**What to produce:** Wherever the string "aggregate" shows up in the material below, copy that line.

**Listed records:**

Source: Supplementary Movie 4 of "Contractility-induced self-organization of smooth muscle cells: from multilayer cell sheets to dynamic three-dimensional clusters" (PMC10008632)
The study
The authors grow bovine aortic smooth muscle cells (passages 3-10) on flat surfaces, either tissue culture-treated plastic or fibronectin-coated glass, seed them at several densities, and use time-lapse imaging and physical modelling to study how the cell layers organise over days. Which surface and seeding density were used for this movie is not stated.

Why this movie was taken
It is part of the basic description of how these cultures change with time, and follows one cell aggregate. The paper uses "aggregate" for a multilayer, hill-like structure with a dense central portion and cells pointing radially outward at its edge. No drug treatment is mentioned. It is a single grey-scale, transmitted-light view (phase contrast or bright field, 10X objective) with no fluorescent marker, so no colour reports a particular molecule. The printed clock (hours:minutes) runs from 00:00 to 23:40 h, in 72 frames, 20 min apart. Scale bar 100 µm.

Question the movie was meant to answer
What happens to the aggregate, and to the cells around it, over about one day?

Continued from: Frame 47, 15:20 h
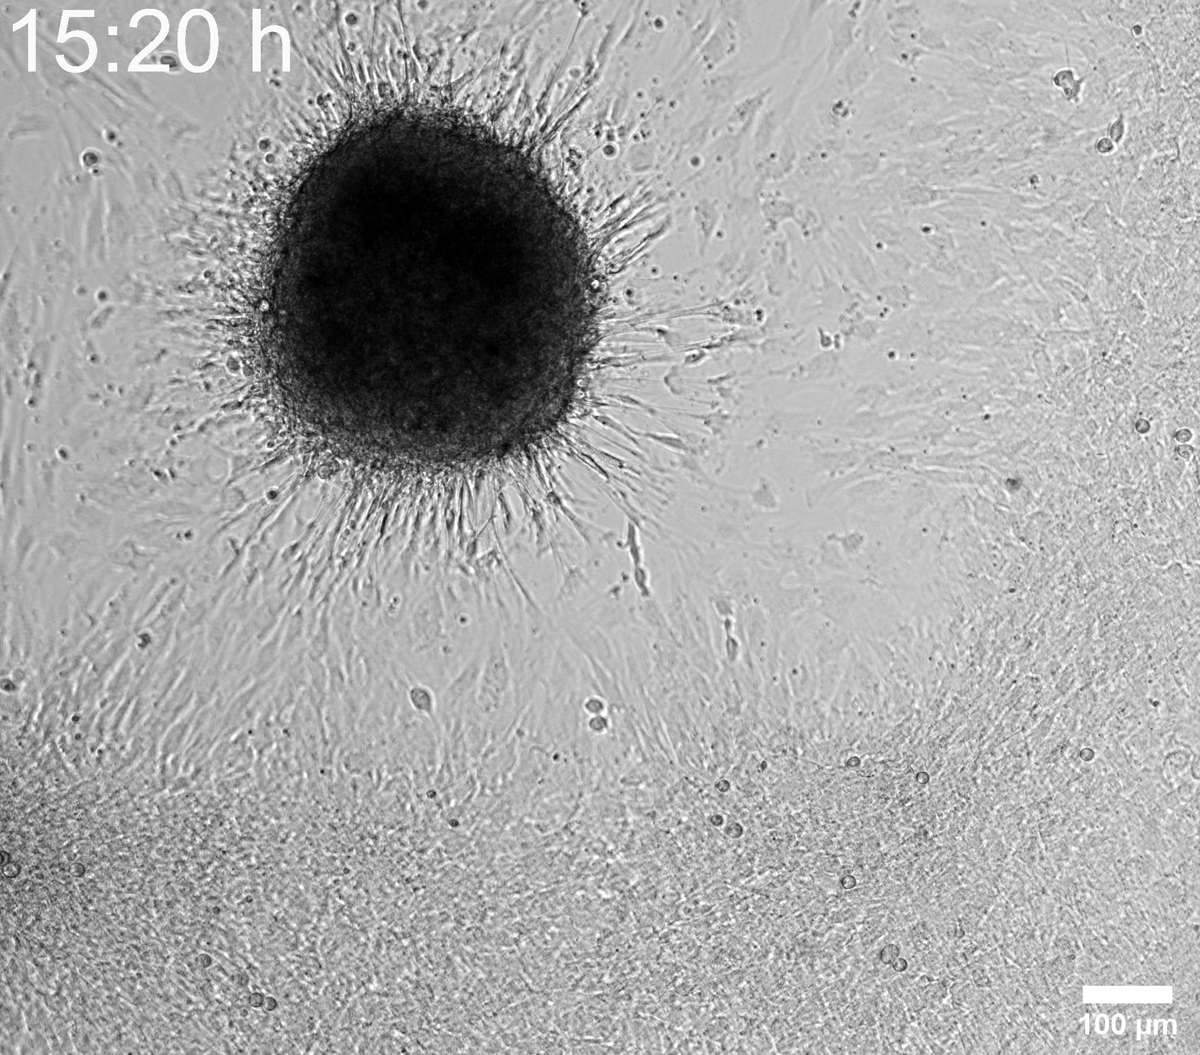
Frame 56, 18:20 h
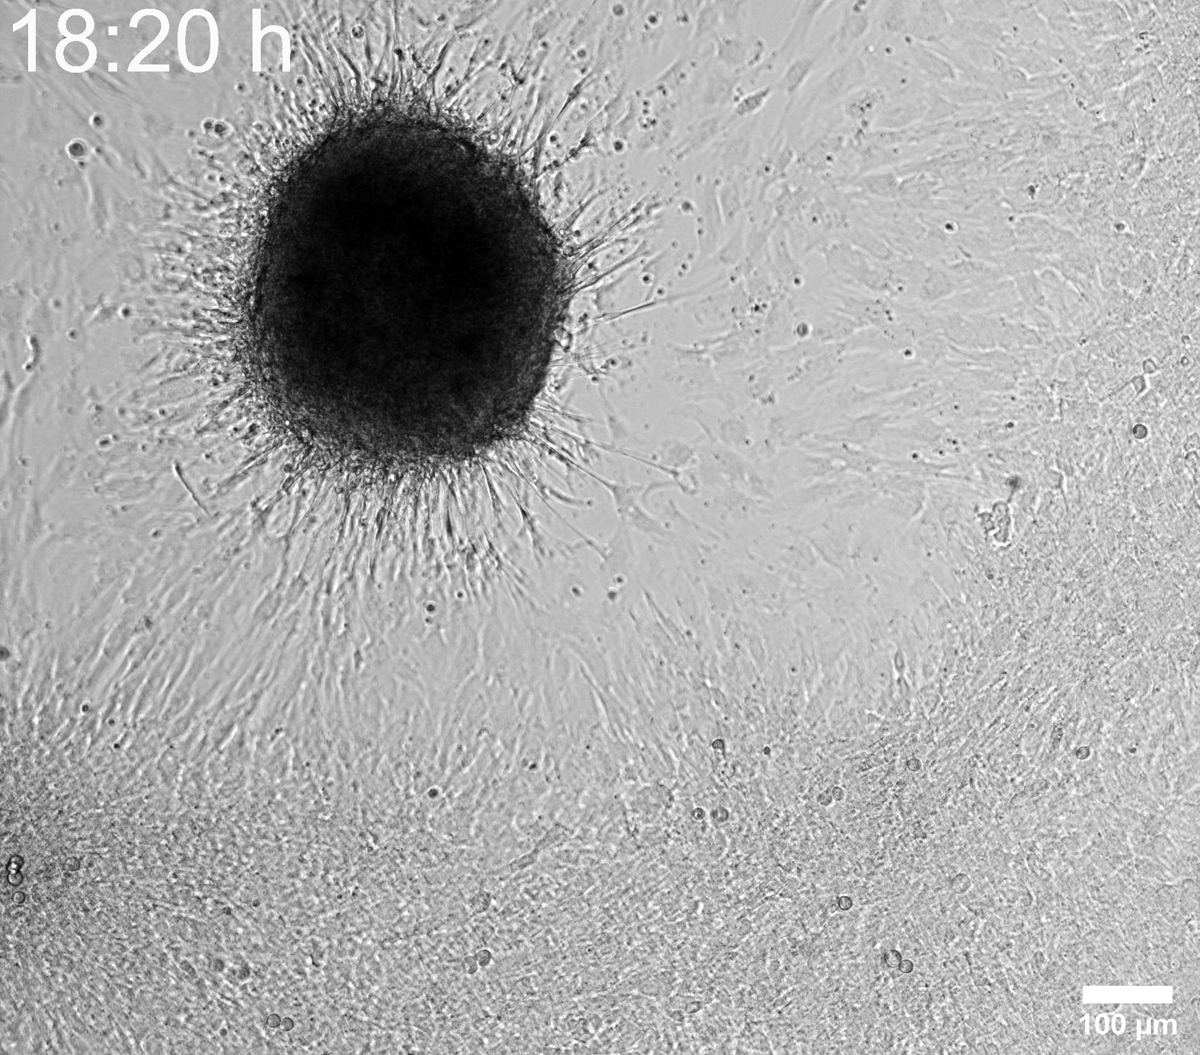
The mound is now creeping more than shrinking. Over 3 h its torn side draws in by 30-40 µm while the opposite flank bulges out by 15-20 µm, so it narrows only modestly. Its core texture moves 15-25 µm the same way and the sheet shows no comparable shift, so the whole mass is moving.

Anchorage probably biases the movement. Much of the torn side's fringe facing the wide gap disappears between 15:20 and 16:00, leaving a few thin strands. In those 40 min the margin withdraws at about 20 µm per hour, roughly twice its speed before and after. Lost adhesions there would let tethers on the dense opposite fringe win the tug-of-war. But the margin was already retreating, so tether loss may have hastened the creep without starting it, and the withdrawing margin could itself have stripped or pulled in those cells.

Around it, repopulation continues. The earlier pairs flatten by about 16:40. A cell at the sheet border rounds up around 16:40-17:00, becomes a pair by 17:20 and has largely re-spread by 18:20. A rounded cell within the dense sheet also becomes a pair by 16:20, so division is not confined to the cleared ground. The wide gap remains sparse.

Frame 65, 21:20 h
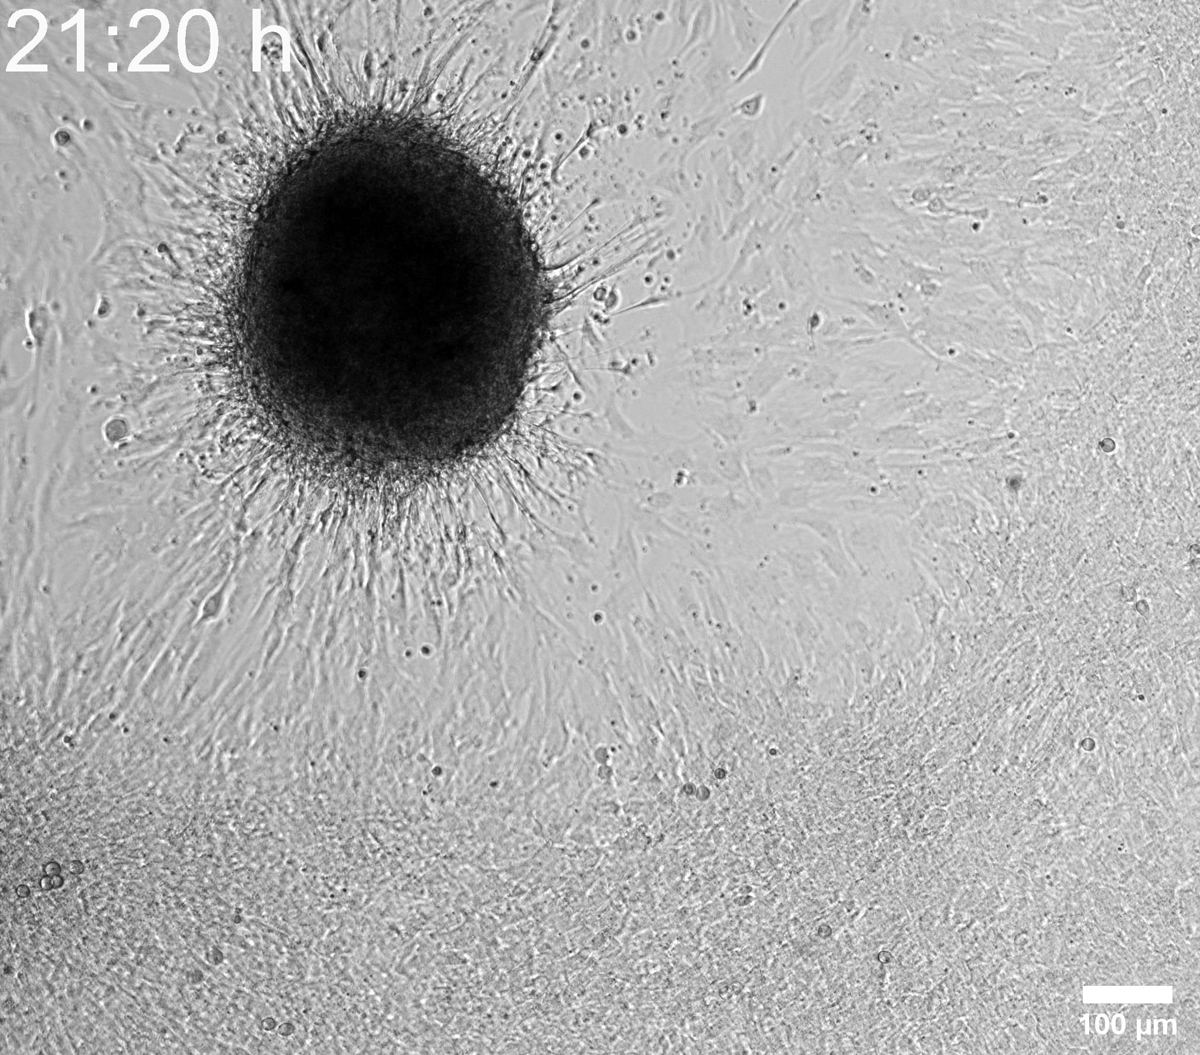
The mound is now moving more than it is compacting. Over 3 h its torn side draws back by about 20 µm and its opposite flank advances by about 15 µm, with no matching shift of the sheet. Its width therefore falls by only about 5 µm and its footprint by 2-4%. The creep has also turned obliquely toward the sheet: the far end draws in by about 10 µm, the sheet-facing margin advances by up to 15 µm, and the core texture moves with them. The mass is moving toward the flanks where its radial fringe is densest.

A remaining torn-side tether, the long thin strand that reached a flat cell in the gap, is gone by 21:20, which would weaken resistance further. The other strands probably still bear load, since the margin is drawn to a slight point where several converge. Between them it is rounding, so cortical tension probably still smooths the surface.

Around the mound, cells continue to cycle. Two pairs of rounded cells stand in the gap at 19:20, and a cell rounded beside the torn margin at 20:20-20:40 is a pair by 21:00, probably all divisions. Radially aligned cells are filling the strip between mound and sheet, while the wide torn-side gap stays sparse.

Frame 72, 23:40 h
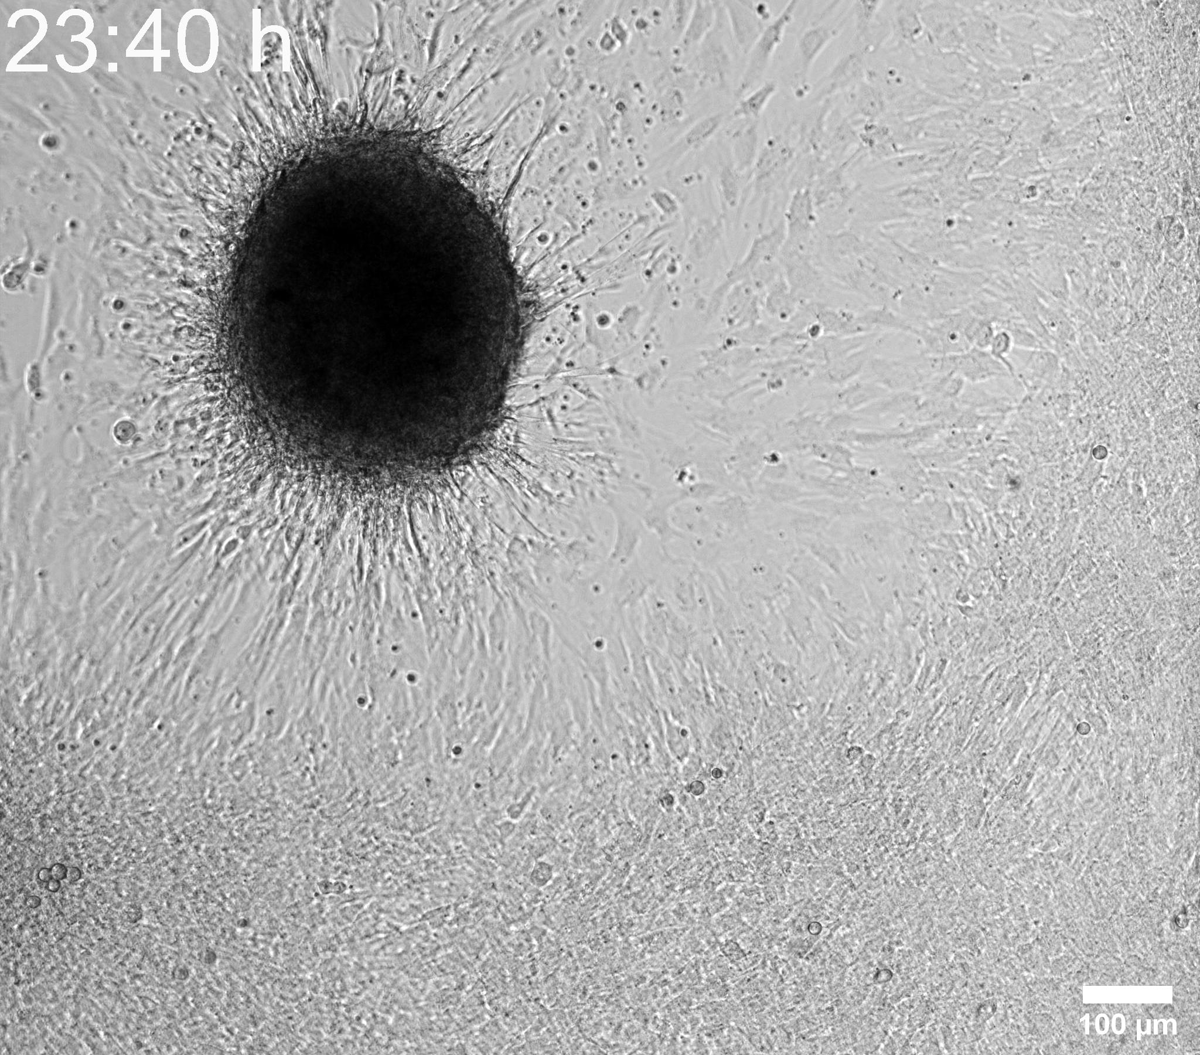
The mound ends the day still under tension and still creeping, obliquely away from its torn side and toward the sheet. In 140 min its torn side draws back by about 20 µm and the opposite flank advances by 10-15 µm; the far end from the sheet pulls in by 10-15 µm, while the sheet-facing margin advances by about 5 µm. The core texture moves the same way and the sheet shows no matching shift. Its footprint falls by only 2-4%, so slow compaction accompanies the movement, and the mound is now about 340 by 400 µm.

Remaining tethers still shape the surface. The torn margin is pulled to a point where strands converge, sharpest around 22:40-23:00 and blunter by 23:40, probably as some yield or shorten. A thick strand stands out farther along that flank, perhaps cells gathered by the withdrawing edge.

Cells in the gap are dividing in plain view. Two cells become pairs between 22:00 and 22:20 and stretch into elongated daughters by 22:40-23:00; a third rounds up at 22:40 and is a pair at 23:00, and a fourth is a pair at 23:40. Over the day, the mound detached from its neighbour, compacted and crept. Radially aligned cells thickened the strip between mound and sheet, the wide gap stayed thinner, and the mound never spread back out.

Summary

**Solution to the exercise:**
It is part of the basic description of how these cultures change with time, and follows one cell aggregate. The paper uses "aggregate" for a multilayer, hill-like structure with a dense central portion and cells pointing radially outward at its edge. No drug treatment is mentioned. It is a single grey-scale, transmitted-light view (phase contrast or bright field, 10X objective) with no fluorescent marker, so no colour reports a particular molecule. The printed clock (hours:minutes) runs from 00:00 to 23:40 h, in 72 frames, 20 min apart. Scale bar 100 µm.
What happens to the aggregate, and to the cells around it, over about one day?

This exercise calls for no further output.